**Task statement**
The lines to return are those below that contain the word "timing".

**Recorded data**
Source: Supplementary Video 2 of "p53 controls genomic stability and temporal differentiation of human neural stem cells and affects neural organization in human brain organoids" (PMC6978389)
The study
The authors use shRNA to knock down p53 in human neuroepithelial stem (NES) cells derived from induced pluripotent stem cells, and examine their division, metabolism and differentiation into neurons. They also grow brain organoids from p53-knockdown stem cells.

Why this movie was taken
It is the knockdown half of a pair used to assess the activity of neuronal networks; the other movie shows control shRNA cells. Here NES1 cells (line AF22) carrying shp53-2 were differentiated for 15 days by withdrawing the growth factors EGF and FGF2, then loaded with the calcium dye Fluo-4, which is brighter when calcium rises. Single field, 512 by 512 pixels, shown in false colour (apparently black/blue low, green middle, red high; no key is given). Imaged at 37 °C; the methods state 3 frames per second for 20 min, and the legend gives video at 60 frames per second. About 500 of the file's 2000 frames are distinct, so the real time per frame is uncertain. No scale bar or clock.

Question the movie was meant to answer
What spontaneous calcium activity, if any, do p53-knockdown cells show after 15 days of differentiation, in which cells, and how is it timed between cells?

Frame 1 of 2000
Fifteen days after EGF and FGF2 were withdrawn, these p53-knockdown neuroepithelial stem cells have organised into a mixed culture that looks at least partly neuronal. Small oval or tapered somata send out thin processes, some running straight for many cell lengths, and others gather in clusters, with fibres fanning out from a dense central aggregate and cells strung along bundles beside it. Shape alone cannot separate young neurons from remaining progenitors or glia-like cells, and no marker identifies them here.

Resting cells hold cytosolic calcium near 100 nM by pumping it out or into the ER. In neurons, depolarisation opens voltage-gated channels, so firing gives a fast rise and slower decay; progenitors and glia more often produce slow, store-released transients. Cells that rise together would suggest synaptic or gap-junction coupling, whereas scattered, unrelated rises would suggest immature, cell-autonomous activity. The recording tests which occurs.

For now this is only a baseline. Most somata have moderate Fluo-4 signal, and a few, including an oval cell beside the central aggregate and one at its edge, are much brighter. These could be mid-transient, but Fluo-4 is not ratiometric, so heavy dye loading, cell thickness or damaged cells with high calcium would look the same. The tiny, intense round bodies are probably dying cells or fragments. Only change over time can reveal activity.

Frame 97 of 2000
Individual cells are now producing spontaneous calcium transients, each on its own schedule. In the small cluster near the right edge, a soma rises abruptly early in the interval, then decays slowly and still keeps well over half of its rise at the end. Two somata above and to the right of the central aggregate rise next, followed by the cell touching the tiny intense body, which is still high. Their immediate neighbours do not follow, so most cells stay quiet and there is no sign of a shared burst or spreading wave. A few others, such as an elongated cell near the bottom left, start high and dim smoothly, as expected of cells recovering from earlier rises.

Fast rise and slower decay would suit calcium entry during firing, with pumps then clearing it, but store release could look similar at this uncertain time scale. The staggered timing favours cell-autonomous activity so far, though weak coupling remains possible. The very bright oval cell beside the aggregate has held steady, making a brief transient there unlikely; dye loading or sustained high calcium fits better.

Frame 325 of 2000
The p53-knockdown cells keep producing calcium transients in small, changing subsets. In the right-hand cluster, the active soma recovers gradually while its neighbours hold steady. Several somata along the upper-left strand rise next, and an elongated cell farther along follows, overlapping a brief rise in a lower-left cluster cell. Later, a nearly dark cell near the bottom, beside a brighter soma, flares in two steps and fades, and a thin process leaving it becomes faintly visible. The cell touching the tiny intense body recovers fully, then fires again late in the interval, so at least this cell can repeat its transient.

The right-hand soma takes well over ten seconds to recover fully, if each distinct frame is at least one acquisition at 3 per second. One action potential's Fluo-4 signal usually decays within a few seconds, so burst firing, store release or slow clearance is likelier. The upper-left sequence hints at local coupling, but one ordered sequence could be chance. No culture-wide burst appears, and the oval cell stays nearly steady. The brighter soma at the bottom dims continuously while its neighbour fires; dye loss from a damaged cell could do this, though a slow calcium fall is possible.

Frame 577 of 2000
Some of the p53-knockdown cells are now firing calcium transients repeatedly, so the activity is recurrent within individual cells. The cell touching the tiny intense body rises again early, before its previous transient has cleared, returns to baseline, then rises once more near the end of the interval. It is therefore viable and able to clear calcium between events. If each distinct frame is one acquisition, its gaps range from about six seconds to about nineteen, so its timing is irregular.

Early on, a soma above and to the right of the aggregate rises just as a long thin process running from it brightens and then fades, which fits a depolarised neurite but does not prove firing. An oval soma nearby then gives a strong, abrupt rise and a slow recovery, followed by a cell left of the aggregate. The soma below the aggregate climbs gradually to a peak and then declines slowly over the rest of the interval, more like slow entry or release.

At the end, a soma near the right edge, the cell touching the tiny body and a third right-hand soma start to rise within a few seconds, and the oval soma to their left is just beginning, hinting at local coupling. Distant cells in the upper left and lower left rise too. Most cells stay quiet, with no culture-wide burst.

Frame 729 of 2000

**Task response**
Fast rise and slower decay would suit calcium entry during firing, with pumps then clearing it, but store release could look similar at this uncertain time scale. The staggered timing favours cell-autonomous activity so far, though weak coupling remains possible. The very bright oval cell beside the aggregate has held steady, making a brief transient there unlikely; dye loading or sustained high calcium fits better.
Some of the p53-knockdown cells are now firing calcium transients repeatedly, so the activity is recurrent within individual cells. The cell touching the tiny intense body rises again early, before its previous transient has cleared, returns to baseline, then rises once more near the end of the interval. It is therefore viable and able to clear calcium between events. If each distinct frame is one acquisition, its gaps range from about six seconds to about nineteen, so its timing is irregular.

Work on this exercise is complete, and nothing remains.